§ TASK TO CARRY OUT
Return every entry below exactly as written, minus the pictures.
··· DATA EXTRACT
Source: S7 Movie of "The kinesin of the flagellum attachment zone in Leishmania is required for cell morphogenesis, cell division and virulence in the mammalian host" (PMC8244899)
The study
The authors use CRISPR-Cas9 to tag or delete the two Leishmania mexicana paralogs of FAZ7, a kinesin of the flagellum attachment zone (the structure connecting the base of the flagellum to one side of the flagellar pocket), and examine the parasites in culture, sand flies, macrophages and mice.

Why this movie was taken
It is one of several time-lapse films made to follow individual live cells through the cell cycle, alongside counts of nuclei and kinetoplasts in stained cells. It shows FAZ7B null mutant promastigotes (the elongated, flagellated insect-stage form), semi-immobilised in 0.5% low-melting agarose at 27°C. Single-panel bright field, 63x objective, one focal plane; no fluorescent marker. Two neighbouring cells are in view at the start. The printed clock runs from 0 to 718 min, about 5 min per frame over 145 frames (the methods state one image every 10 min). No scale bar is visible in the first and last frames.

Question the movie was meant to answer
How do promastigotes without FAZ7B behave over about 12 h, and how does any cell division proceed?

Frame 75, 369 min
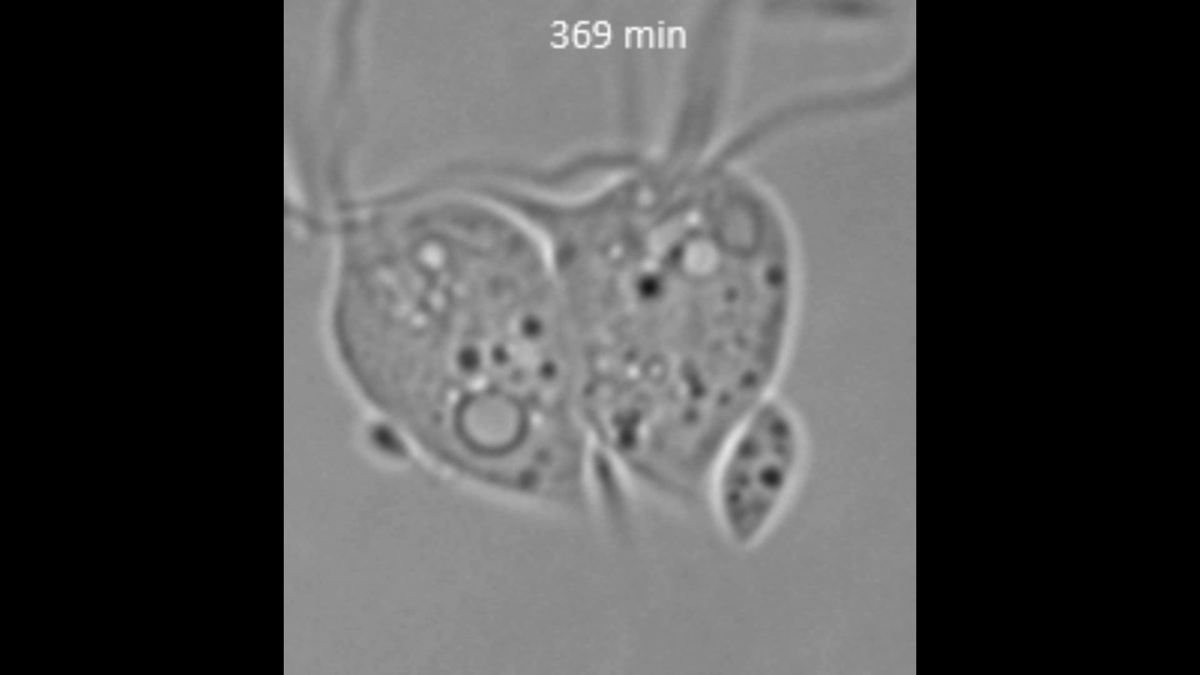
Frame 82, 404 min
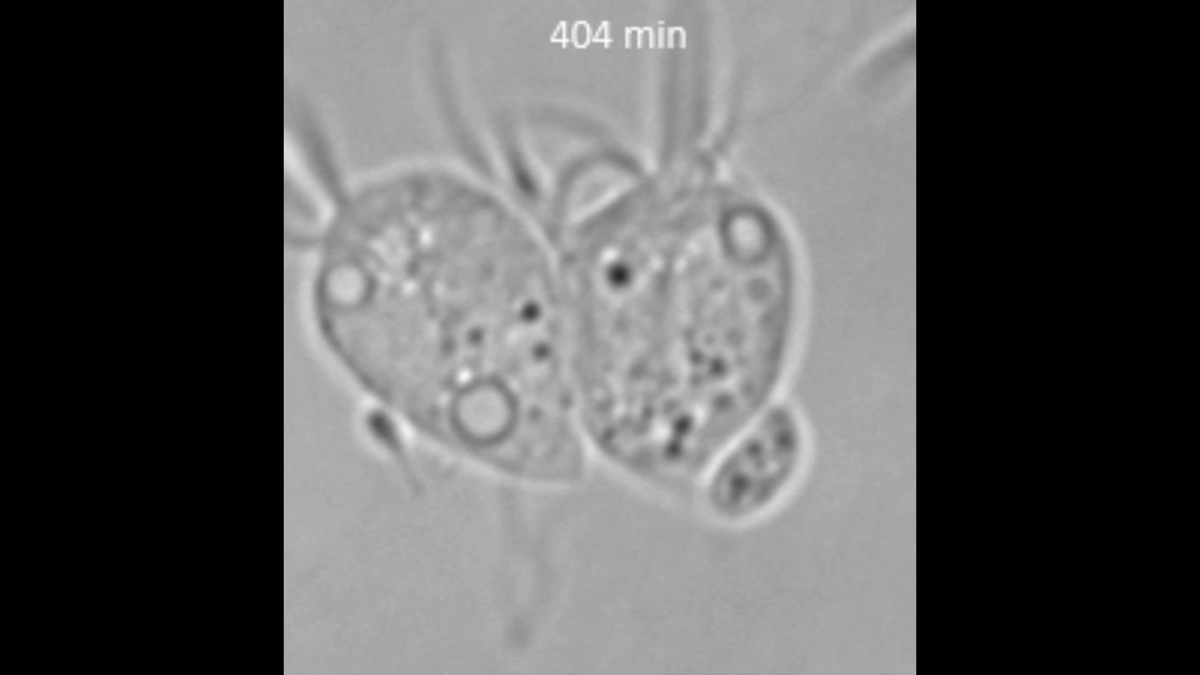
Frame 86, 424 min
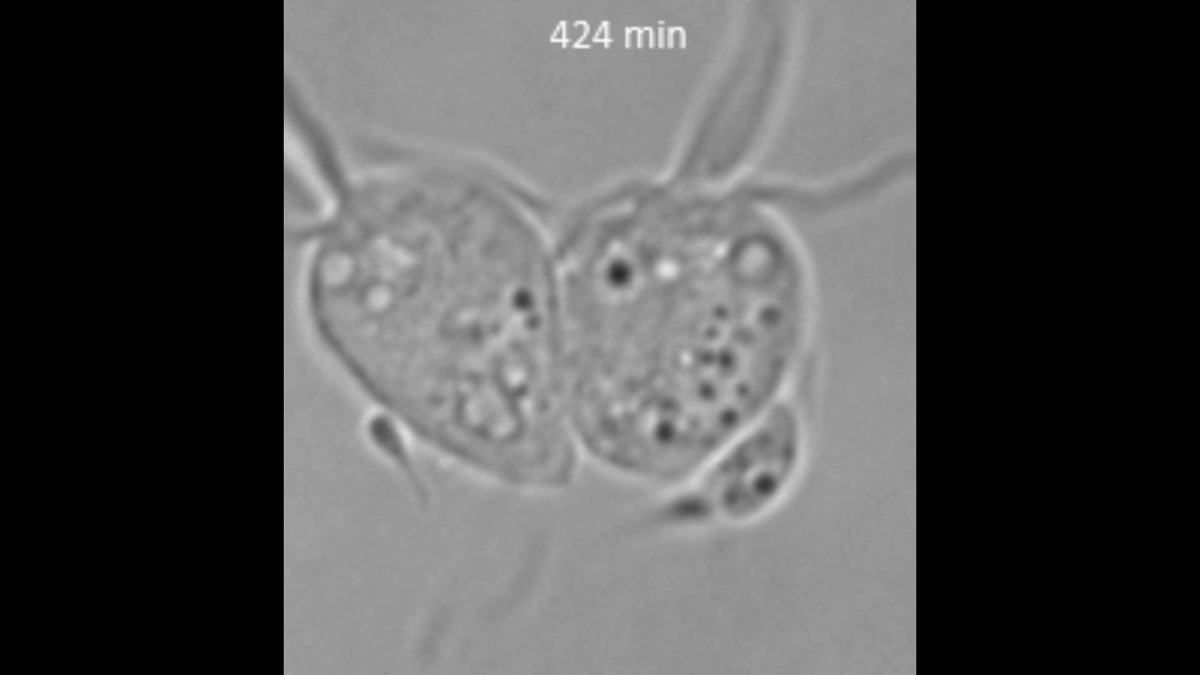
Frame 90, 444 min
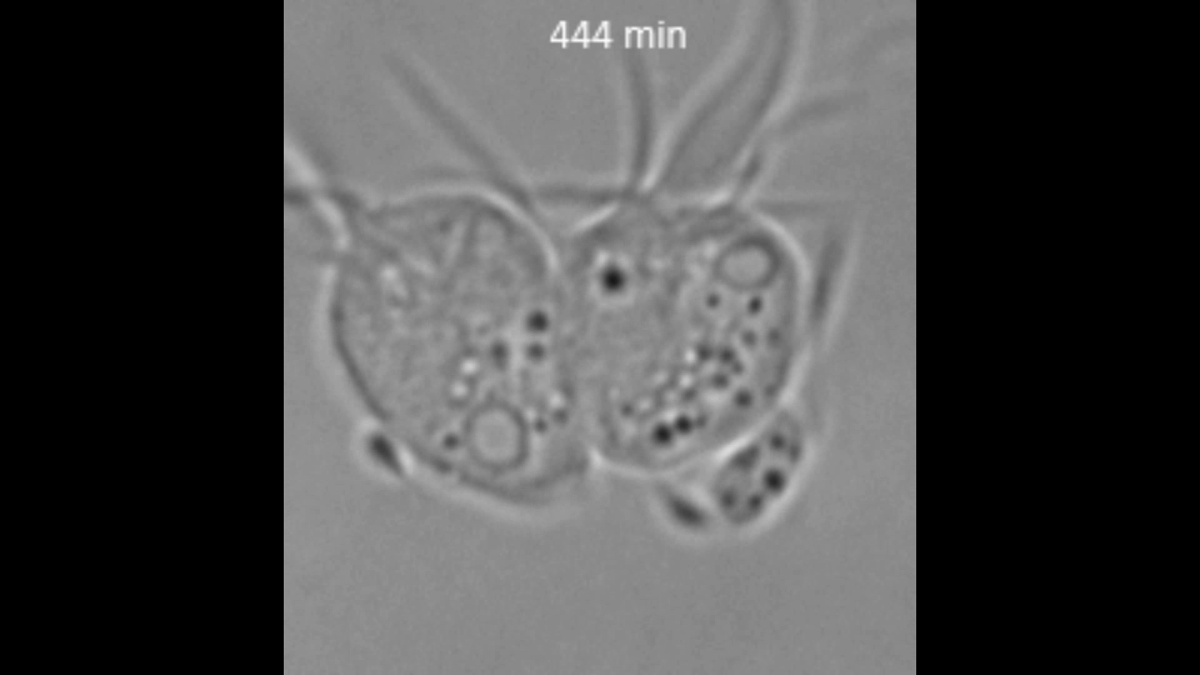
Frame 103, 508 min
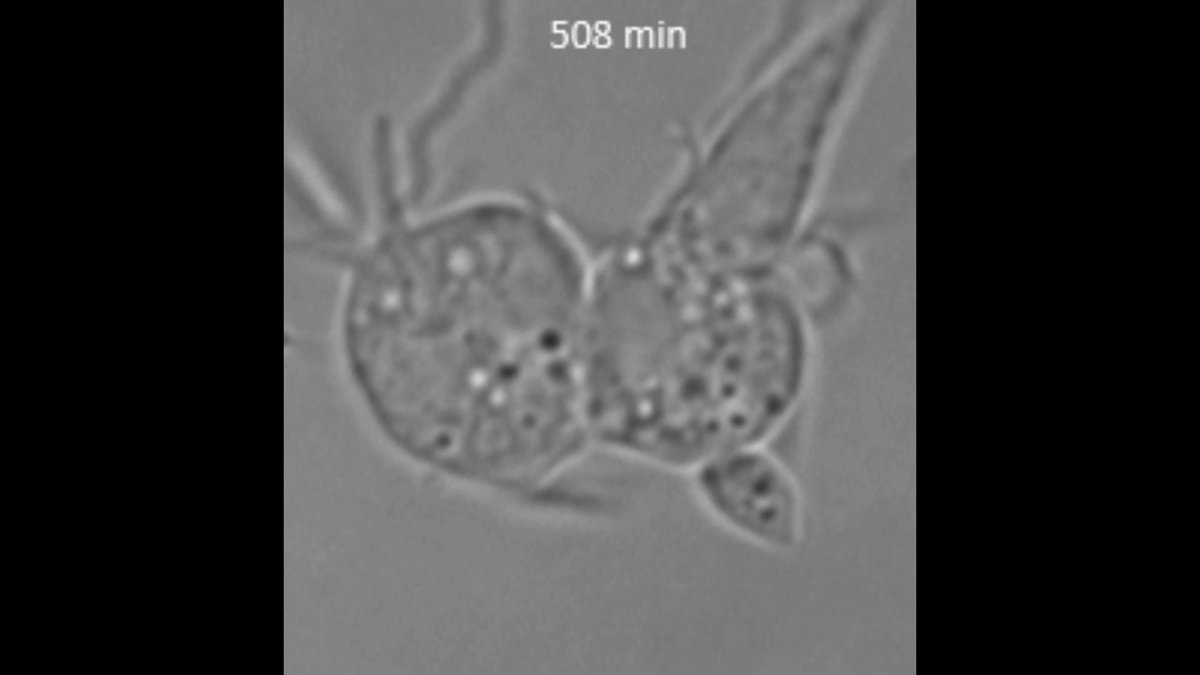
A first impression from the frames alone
A tapered, flagellum-like shaft grows into a cytoplasm-filled lobe between flagellar bases. Seen: parallel-sided shafts stand among the flagella at 369-409 min; two sides enclosing cytoplasm resolve at 424-449 min; the process is a broad cone at 489-508 min and a triangular lobe at 553 min. Its pointed tip faces away from the body and flagella leave near its base. Established: a normal furrow runs from between the flagella toward the posterior, so a daughter's posterior tip does not usually project from the flagellar end. Inference: this may be a daughter with inverted polarity, a posterior drawn out between flagellar bases, or a cytoplasmic expansion along the flagellar attachment region when the attachment zone is disturbed. A pre-existing slender daughter rotating into focus would look similar. A second spike at about 558-593 min follows a comparable course, so it may be a repeated behaviour.

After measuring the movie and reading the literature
Thin rod swells into a cell-body lobe
In one abnormally dividing cluster of Leishmania cells lacking the kinesin FAZ7B, a rod as thin as a flagellum grew from the flagellar end, widened about threefold over four hours and became a pointed, cytoplasm-filled lobe, and a second rod then took a similar course.

What is missing comes first. No parental film, marker or second focal plane is supplied, so neither the nature of the rod nor a role of FAZ7B can be tested. The finding is 2 rods in 1 cluster, in 1 of 3 films of null cells; S5 and S6, viewed every third frame, show none.

A normal promastigote is cut from between its flagellar pockets back toward its tapered end, leaving daughters joined tail to tail. Here, at 239-249 min, stubs stand beside a waving flagellum, and one elongates steadily. It is out of plane at 264 min, but a shaft stands at the same base in all frames viewed from 269 to 359 min, bending at times. At 279 min it is 42 px wide, like isolated flagella (38-43 px). It reaches about 61 px at 359 min, 80 at 424, 95 at 489 and 111 at 508 min. Early widening may include blur; after 424 min the edges are sharp and their spacing still doubles. It becomes a cone, then a pointed lobe at 528-553 min, gains granules, and rounds off by 563-573 min.

A second rod goes from 48 px at 558 min to 119 px at 623 min and also ends as a pointed lobe.

Several results weaken the picture. Automatic widths were smaller than my hand-chosen ones in five rod frames, and one 444 min reading of mine was wrong because a flagellum crossed there. Rough outlines show the body shrinking as the lobe grows until 508 min, but the total then falls, so flow of cytoplasm is inferred. The second lobe shows a boundary at its base and a flagellum-like line at its tip.

The first reader's observation is therefore confirmed, and starts earlier than stated. His explanation is only partly supported. A finished daughter turning into view fits poorly with the thin rod hours before. Between a new body end growing from the front of the cell and a flagellum that swells or is overrun by cell body, I lean slightly to the first, about 0.40 to 0.35; the FAZ2-null finger along the flagellum and the extended ClpGM6 here favour the second.

The source reports the broader 'monster' class and its fragmentation, with an end-point still, but in the text and figures read does not describe this step. The nearest opened paper is the FAZ2 null study. What remains new is the live rod-to-lobe sequence. It merits repeats in three dimensions, with parental controls, before any mechanism is claimed.

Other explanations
1. Swollen flagellum, or cell body spreading along a flagellum (about 0.35).
For: starts with flagellar width, elongates beside another flagellum, bends; a dark line inside the body points toward the flagellar bases at 269 min, as a flagellum in its pocket might; a flagellum-like line lies at the tip of the second lobe at 613 min. The source shows ClpGM6 extended along the flagellum in the null; FAZ2-null cells extend a finger of cell body along the flagellum.
Against: no wave seen; no flagellum visible at the first tip at 528-553 min; final size. An axoneme cannot be excluded.

2. Finished slender daughter turning into focus (about 0.12).
For: one plane, blurred shaft before about 414 min, rolling cluster, frame missing at 264 min; a boundary at the base of the second lobe.
Against: thin in-focus rod at the same base from 279 min, widening after edges are sharp, second case.

3. Degenerative bleb or vesicle (about 0.10).
For: the source calls this class catastrophic, with vesiculation and fragmentation.
Against: tapered and pointed for hours; rounding only from 563 min.

4. Splice, drift or display artefact (about 0.03): isolated flagella keep 38-43 px.

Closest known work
Nearest, passages read: PMC7608989, Leishmania FAZ2 null. Same: attachment-zone loss extends the anterior cell tip along the flagellum. Differs: a small finger without subpellicular microtubules, leading to flagellum-to-flagellum bridges. Left as new: the live sequence of a flagellum-thin rod becoming a cell-sized pointed lobe, seen twice in one cluster.
PMC10953051 (passages read): deletion screen of attachment-zone proteins; same tip-extension explanation, no such sequence in those passages.
PMC10927142 (passages read): normal division, furrow from between the flagellar pockets to the posterior, daughters tail to tail; opposite geometry.
PMC8244899 (source, passages and captions read): reports the monster class, not this step.
PMC4159584, PMC5358337, PMC10863849, PMC6442623, PMC5957336 (search openings only): not opened, not tested further.

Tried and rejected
Defocus as the whole explanation: rejected by sharp-edge widening after 424 min; early widths may be inflated. My first 444 min width (104 px) was inflated by a crossing flagellum and is corrected to 76. Fully automatic widths: fail where interior texture or neighbours give maxima (4 first-rod frames, 1 second-rod frame, 1 control). Area conservation as proof of flow: dropped, since the sum falls at 528 min. Repeat in S5 or S6: not found; the middle body in S6 near 623-633 min projects away from the flagella. Third case on the left-hand cell: a bright bar stays in place after the cell withdraws, perhaps a track in the agarose; never seen to widen, not counted. Micrometre scale: the S6 Fig caption gives no bar length.
······
§ FINISHED TASK
Source: S7 Movie of "The kinesin of the flagellum attachment zone in Leishmania is required for cell morphogenesis, cell division and virulence in the mammalian host" (PMC8244899)
The study
The authors use CRISPR-Cas9 to tag or delete the two Leishmania mexicana paralogs of FAZ7, a kinesin of the flagellum attachment zone (the structure connecting the base of the flagellum to one side of the flagellar pocket), and examine the parasites in culture, sand flies, macrophages and mice.

Why this movie was taken
It is one of several time-lapse films made to follow individual live cells through the cell cycle, alongside counts of nuclei and kinetoplasts in stained cells. It shows FAZ7B null mutant promastigotes (the elongated, flagellated insect-stage form), semi-immobilised in 0.5% low-melting agarose at 27°C. Single-panel bright field, 63x objective, one focal plane; no fluorescent marker. Two neighbouring cells are in view at the start. The printed clock runs from 0 to 718 min, about 5 min per frame over 145 frames (the methods state one image every 10 min). No scale bar is visible in the first and last frames.

Question the movie was meant to answer
How do promastigotes without FAZ7B behave over about 12 h, and how does any cell division proceed?

Frame 75, 369 min
Frame 82, 404 min
Frame 86, 424 min
Frame 90, 444 min
Frame 103, 508 min
A first impression from the frames alone
A tapered, flagellum-like shaft grows into a cytoplasm-filled lobe between flagellar bases. Seen: parallel-sided shafts stand among the flagella at 369-409 min; two sides enclosing cytoplasm resolve at 424-449 min; the process is a broad cone at 489-508 min and a triangular lobe at 553 min. Its pointed tip faces away from the body and flagella leave near its base. Established: a normal furrow runs from between the flagella toward the posterior, so a daughter's posterior tip does not usually project from the flagellar end. Inference: this may be a daughter with inverted polarity, a posterior drawn out between flagellar bases, or a cytoplasmic expansion along the flagellar attachment region when the attachment zone is disturbed. A pre-existing slender daughter rotating into focus would look similar. A second spike at about 558-593 min follows a comparable course, so it may be a repeated behaviour.

After measuring the movie and reading the literature
Thin rod swells into a cell-body lobe
In one abnormally dividing cluster of Leishmania cells lacking the kinesin FAZ7B, a rod as thin as a flagellum grew from the flagellar end, widened about threefold over four hours and became a pointed, cytoplasm-filled lobe, and a second rod then took a similar course.

What is missing comes first. No parental film, marker or second focal plane is supplied, so neither the nature of the rod nor a role of FAZ7B can be tested. The finding is 2 rods in 1 cluster, in 1 of 3 films of null cells; S5 and S6, viewed every third frame, show none.

A normal promastigote is cut from between its flagellar pockets back toward its tapered end, leaving daughters joined tail to tail. Here, at 239-249 min, stubs stand beside a waving flagellum, and one elongates steadily. It is out of plane at 264 min, but a shaft stands at the same base in all frames viewed from 269 to 359 min, bending at times. At 279 min it is 42 px wide, like isolated flagella (38-43 px). It reaches about 61 px at 359 min, 80 at 424, 95 at 489 and 111 at 508 min. Early widening may include blur; after 424 min the edges are sharp and their spacing still doubles. It becomes a cone, then a pointed lobe at 528-553 min, gains granules, and rounds off by 563-573 min.

A second rod goes from 48 px at 558 min to 119 px at 623 min and also ends as a pointed lobe.

Several results weaken the picture. Automatic widths were smaller than my hand-chosen ones in five rod frames, and one 444 min reading of mine was wrong because a flagellum crossed there. Rough outlines show the body shrinking as the lobe grows until 508 min, but the total then falls, so flow of cytoplasm is inferred. The second lobe shows a boundary at its base and a flagellum-like line at its tip.

The first reader's observation is therefore confirmed, and starts earlier than stated. His explanation is only partly supported. A finished daughter turning into view fits poorly with the thin rod hours before. Between a new body end growing from the front of the cell and a flagellum that swells or is overrun by cell body, I lean slightly to the first, about 0.40 to 0.35; the FAZ2-null finger along the flagellum and the extended ClpGM6 here favour the second.

The source reports the broader 'monster' class and its fragmentation, with an end-point still, but in the text and figures read does not describe this step. The nearest opened paper is the FAZ2 null study. What remains new is the live rod-to-lobe sequence. It merits repeats in three dimensions, with parental controls, before any mechanism is claimed.

Other explanations
1. Swollen flagellum, or cell body spreading along a flagellum (about 0.35).
For: starts with flagellar width, elongates beside another flagellum, bends; a dark line inside the body points toward the flagellar bases at 269 min, as a flagellum in its pocket might; a flagellum-like line lies at the tip of the second lobe at 613 min. The source shows ClpGM6 extended along the flagellum in the null; FAZ2-null cells extend a finger of cell body along the flagellum.
Against: no wave seen; no flagellum visible at the first tip at 528-553 min; final size. An axoneme cannot be excluded.

2. Finished slender daughter turning into focus (about 0.12).
For: one plane, blurred shaft before about 414 min, rolling cluster, frame missing at 264 min; a boundary at the base of the second lobe.
Against: thin in-focus rod at the same base from 279 min, widening after edges are sharp, second case.

3. Degenerative bleb or vesicle (about 0.10).
For: the source calls this class catastrophic, with vesiculation and fragmentation.
Against: tapered and pointed for hours; rounding only from 563 min.

4. Splice, drift or display artefact (about 0.03): isolated flagella keep 38-43 px.

Closest known work
Nearest, passages read: PMC7608989, Leishmania FAZ2 null. Same: attachment-zone loss extends the anterior cell tip along the flagellum. Differs: a small finger without subpellicular microtubules, leading to flagellum-to-flagellum bridges. Left as new: the live sequence of a flagellum-thin rod becoming a cell-sized pointed lobe, seen twice in one cluster.
PMC10953051 (passages read): deletion screen of attachment-zone proteins; same tip-extension explanation, no such sequence in those passages.
PMC10927142 (passages read): normal division, furrow from between the flagellar pockets to the posterior, daughters tail to tail; opposite geometry.
PMC8244899 (source, passages and captions read): reports the monster class, not this step.
PMC4159584, PMC5358337, PMC10863849, PMC6442623, PMC5957336 (search openings only): not opened, not tested further.

Tried and rejected
Defocus as the whole explanation: rejected by sharp-edge widening after 424 min; early widths may be inflated. My first 444 min width (104 px) was inflated by a crossing flagellum and is corrected to 76. Fully automatic widths: fail where interior texture or neighbours give maxima (4 first-rod frames, 1 second-rod frame, 1 control). Area conservation as proof of flow: dropped, since the sum falls at 528 min. Repeat in S5 or S6: not found; the middle body in S6 near 623-633 min projects away from the flagella. Third case on the left-hand cell: a bright bar stays in place after the cell withdraws, perhaps a track in the agarose; never seen to widen, not counted. Micrometre scale: the S6 Fig caption gives no bar length.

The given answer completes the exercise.